* What this task involves: Across the whole listing, filter for the string "Supplementary" and copy every line that has it.

*** Data under study Section Begins ***

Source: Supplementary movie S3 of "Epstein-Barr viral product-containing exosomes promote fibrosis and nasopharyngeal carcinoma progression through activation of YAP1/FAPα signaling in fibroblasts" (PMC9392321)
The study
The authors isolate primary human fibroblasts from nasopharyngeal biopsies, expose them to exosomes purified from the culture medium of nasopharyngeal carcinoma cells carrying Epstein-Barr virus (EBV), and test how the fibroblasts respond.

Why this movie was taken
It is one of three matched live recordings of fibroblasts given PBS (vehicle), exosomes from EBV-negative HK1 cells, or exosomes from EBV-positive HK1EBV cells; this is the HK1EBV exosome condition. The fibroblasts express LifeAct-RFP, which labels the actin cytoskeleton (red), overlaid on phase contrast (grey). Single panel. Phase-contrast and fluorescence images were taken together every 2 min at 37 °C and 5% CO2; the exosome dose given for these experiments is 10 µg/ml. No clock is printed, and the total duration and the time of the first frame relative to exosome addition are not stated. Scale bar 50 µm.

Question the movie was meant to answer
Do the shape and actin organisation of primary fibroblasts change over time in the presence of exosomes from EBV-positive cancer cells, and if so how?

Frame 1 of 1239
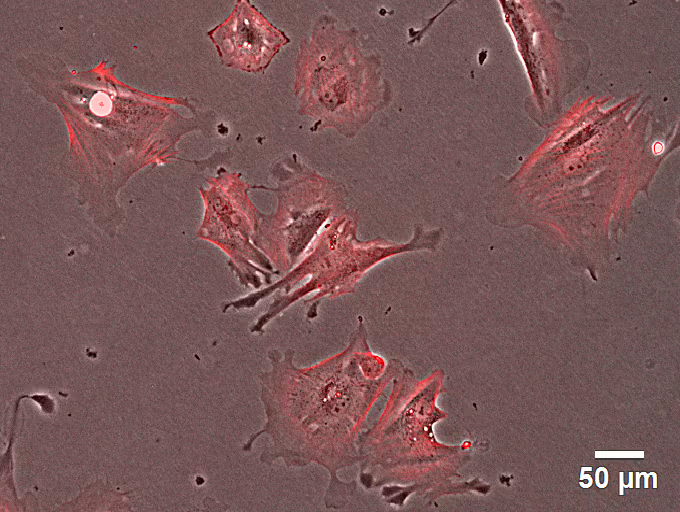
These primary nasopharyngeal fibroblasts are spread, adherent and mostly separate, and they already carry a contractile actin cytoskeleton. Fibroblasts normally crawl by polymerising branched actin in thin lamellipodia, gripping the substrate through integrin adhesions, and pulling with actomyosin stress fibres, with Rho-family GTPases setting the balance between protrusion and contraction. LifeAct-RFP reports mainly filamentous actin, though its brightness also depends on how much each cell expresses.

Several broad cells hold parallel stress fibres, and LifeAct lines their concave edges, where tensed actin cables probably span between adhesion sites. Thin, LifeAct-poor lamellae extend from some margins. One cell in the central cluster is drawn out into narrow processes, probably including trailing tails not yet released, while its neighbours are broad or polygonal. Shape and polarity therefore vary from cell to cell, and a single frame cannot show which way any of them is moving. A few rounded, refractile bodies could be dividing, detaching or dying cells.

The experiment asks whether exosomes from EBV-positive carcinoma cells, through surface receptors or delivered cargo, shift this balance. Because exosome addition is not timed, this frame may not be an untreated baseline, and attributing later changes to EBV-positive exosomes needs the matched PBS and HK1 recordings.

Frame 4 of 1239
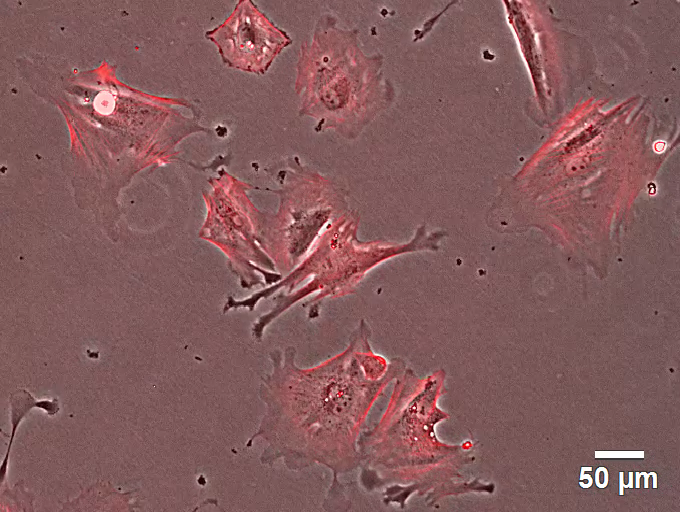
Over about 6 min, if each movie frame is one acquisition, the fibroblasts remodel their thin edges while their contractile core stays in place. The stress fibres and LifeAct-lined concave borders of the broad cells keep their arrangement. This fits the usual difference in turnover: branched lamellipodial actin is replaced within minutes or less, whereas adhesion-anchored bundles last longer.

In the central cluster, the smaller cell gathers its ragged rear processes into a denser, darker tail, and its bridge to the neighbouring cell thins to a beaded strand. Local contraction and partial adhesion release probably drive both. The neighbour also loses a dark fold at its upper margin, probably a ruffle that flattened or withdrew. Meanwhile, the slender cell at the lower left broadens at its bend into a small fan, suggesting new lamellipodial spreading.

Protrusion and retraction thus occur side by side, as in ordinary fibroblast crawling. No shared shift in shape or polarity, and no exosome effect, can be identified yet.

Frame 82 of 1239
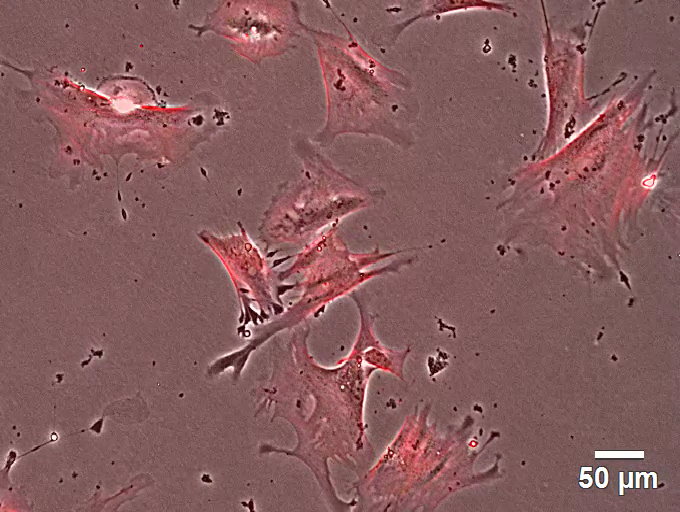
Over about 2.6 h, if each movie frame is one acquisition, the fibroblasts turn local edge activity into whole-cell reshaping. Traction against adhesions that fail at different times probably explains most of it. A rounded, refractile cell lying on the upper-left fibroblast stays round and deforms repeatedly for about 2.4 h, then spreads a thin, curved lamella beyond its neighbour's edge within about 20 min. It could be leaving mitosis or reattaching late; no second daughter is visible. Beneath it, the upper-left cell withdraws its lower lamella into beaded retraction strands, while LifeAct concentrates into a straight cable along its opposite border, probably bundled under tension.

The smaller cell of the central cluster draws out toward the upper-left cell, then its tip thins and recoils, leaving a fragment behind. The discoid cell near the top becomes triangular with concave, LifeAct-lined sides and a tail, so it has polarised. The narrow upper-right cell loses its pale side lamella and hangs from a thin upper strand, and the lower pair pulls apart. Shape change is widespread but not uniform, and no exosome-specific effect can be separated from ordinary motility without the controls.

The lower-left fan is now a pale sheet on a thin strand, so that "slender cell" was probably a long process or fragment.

*** Data under study Section Ends ***
*** Data under study Section Begins ***

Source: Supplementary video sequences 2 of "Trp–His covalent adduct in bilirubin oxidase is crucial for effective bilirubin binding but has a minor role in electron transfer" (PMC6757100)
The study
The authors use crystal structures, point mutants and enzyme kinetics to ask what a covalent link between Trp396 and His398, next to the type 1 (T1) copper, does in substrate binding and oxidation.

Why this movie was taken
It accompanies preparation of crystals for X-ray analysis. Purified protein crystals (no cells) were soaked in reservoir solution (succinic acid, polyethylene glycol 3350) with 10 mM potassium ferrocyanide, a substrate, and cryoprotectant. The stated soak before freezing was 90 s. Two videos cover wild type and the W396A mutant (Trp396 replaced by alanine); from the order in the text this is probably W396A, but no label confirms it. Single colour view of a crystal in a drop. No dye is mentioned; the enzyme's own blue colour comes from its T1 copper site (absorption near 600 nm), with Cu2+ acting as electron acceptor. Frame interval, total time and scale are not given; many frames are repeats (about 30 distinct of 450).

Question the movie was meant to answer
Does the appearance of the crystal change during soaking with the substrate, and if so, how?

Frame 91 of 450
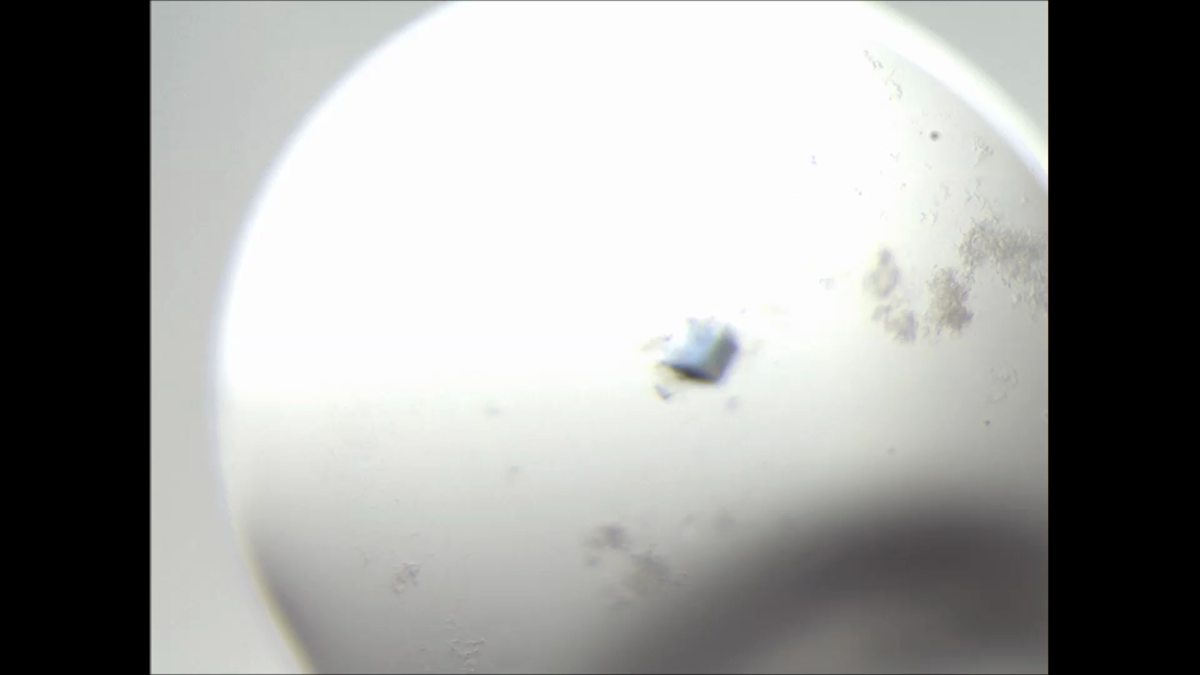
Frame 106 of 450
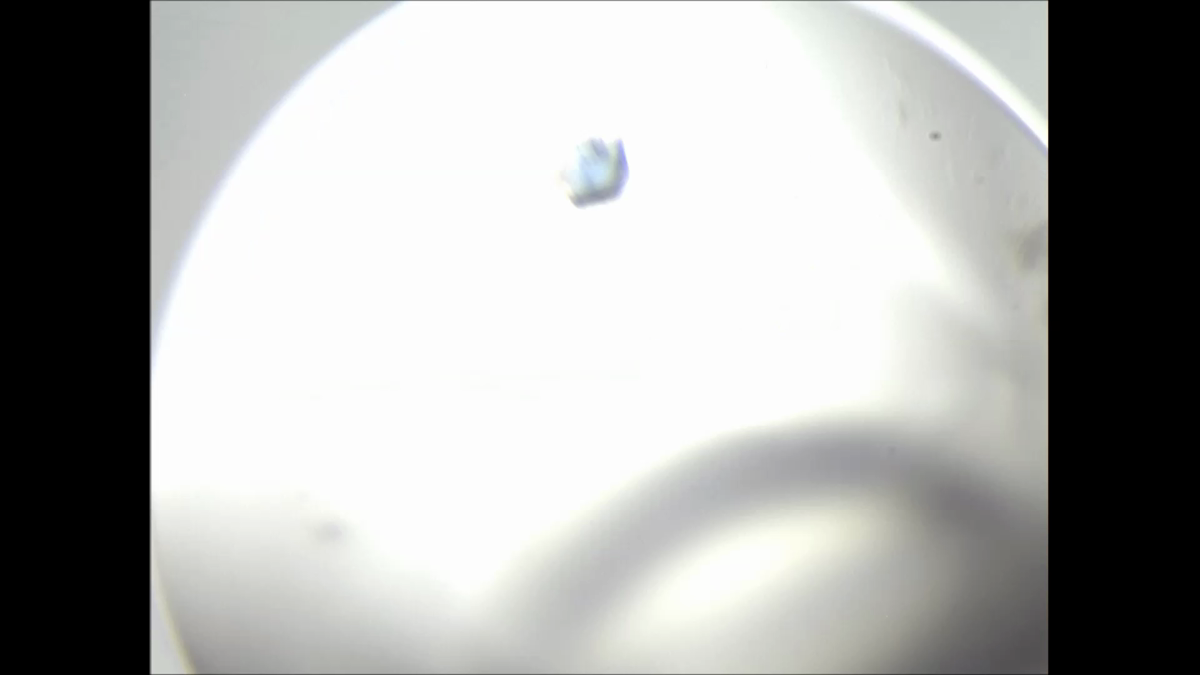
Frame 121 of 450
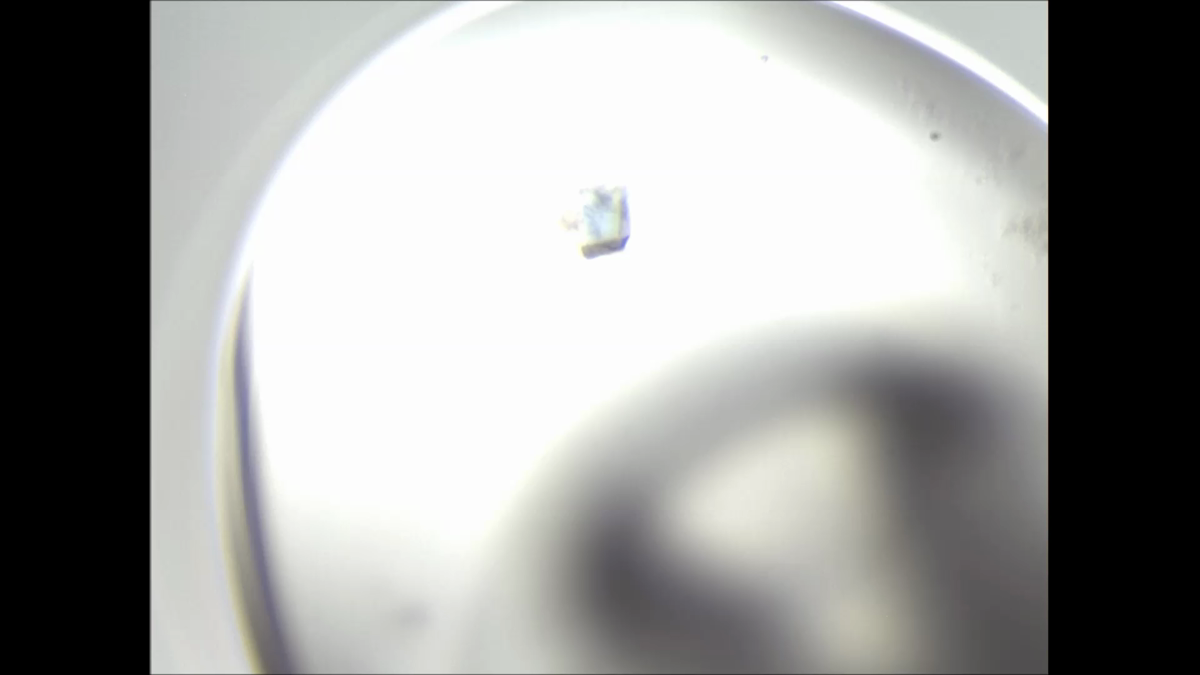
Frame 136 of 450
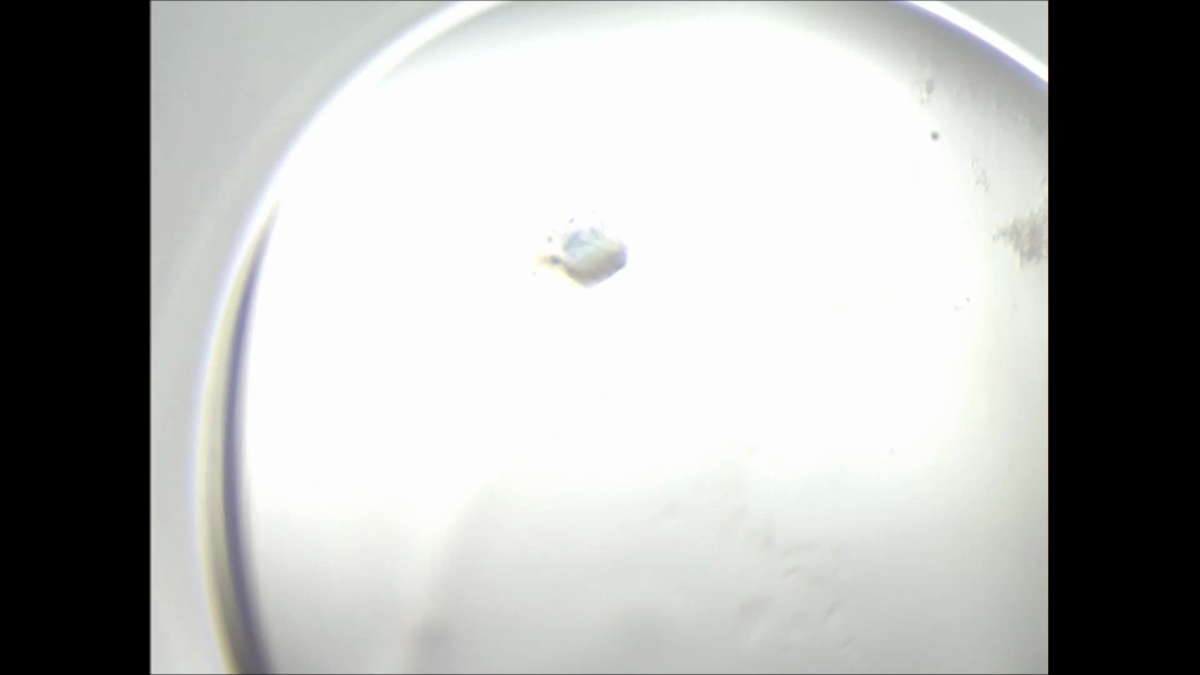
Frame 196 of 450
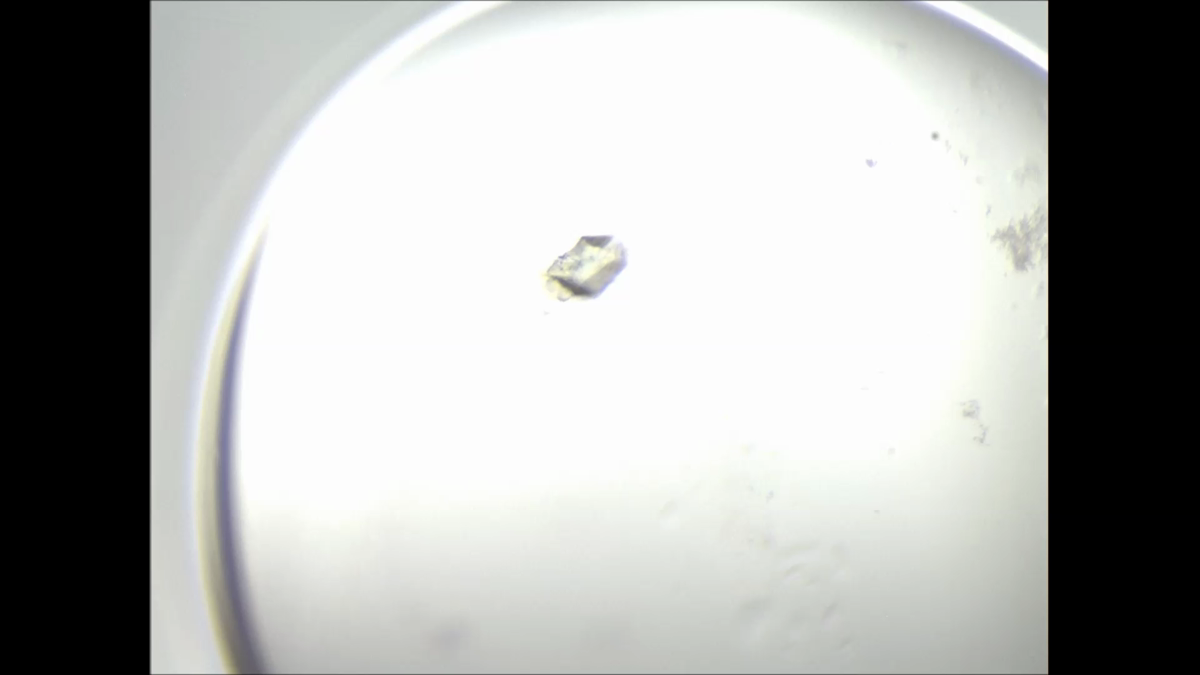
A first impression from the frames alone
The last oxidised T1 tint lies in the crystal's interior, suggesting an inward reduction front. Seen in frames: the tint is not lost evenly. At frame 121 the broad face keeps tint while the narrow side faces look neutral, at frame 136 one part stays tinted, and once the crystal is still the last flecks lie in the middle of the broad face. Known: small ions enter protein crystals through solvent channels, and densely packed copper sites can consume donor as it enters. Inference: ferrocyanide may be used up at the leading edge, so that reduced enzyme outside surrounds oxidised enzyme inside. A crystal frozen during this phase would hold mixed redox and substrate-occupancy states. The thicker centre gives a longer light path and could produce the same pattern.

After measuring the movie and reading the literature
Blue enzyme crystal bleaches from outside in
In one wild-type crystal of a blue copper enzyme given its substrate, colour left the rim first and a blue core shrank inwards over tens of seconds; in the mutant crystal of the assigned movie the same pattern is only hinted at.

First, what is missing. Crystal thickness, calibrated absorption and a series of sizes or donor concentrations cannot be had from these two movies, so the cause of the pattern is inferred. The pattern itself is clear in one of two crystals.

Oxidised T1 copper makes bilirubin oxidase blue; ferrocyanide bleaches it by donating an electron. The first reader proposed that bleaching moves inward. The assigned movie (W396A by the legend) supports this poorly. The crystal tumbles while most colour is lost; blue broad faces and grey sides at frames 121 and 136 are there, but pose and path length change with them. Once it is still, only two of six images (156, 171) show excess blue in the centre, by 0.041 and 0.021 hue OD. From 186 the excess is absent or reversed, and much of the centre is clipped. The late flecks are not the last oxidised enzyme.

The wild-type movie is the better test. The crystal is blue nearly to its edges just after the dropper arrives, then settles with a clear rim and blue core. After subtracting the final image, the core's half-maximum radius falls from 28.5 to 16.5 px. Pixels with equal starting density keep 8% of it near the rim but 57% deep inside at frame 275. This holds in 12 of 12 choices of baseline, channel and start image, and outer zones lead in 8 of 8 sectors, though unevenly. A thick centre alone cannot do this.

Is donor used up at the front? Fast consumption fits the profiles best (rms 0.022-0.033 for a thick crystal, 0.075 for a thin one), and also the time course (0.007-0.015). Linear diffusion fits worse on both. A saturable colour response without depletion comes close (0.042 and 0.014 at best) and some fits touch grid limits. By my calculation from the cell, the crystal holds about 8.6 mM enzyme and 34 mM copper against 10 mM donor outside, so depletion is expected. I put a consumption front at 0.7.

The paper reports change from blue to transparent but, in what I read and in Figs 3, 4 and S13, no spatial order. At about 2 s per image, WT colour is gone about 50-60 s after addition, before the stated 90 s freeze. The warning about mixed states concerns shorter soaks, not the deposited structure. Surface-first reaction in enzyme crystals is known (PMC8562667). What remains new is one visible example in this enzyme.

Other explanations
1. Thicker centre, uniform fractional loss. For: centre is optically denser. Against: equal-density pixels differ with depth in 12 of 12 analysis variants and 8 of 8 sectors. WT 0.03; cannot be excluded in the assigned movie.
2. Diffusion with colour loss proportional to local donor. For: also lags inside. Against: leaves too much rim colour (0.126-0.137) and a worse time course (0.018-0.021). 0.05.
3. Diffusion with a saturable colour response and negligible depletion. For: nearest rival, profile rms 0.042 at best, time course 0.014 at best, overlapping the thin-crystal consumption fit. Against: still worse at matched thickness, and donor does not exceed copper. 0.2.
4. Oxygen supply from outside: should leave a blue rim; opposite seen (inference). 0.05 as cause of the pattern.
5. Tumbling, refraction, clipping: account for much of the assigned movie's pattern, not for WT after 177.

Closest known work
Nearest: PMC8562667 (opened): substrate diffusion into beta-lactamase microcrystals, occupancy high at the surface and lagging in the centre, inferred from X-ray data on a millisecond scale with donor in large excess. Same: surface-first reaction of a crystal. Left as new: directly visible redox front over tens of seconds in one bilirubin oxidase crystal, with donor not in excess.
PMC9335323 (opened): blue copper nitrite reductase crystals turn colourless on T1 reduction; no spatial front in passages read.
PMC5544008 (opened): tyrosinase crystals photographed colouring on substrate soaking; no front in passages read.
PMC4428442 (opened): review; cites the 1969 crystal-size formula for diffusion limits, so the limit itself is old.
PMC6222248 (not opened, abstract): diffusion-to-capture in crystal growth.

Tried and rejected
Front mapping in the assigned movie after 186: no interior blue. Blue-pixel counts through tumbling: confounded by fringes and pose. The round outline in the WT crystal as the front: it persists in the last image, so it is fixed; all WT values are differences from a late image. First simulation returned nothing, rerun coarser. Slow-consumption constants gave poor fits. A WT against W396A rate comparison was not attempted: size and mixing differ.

*** Data under study Section Ends ***

* Solution to this task:
Source: Supplementary movie S3 of "Epstein-Barr viral product-containing exosomes promote fibrosis and nasopharyngeal carcinoma progression through activation of YAP1/FAPα signaling in fibroblasts" (PMC9392321)
Source: Supplementary video sequences 2 of "Trp–His covalent adduct in bilirubin oxidase is crucial for effective bilirubin binding but has a minor role in electron transfer" (PMC6757100)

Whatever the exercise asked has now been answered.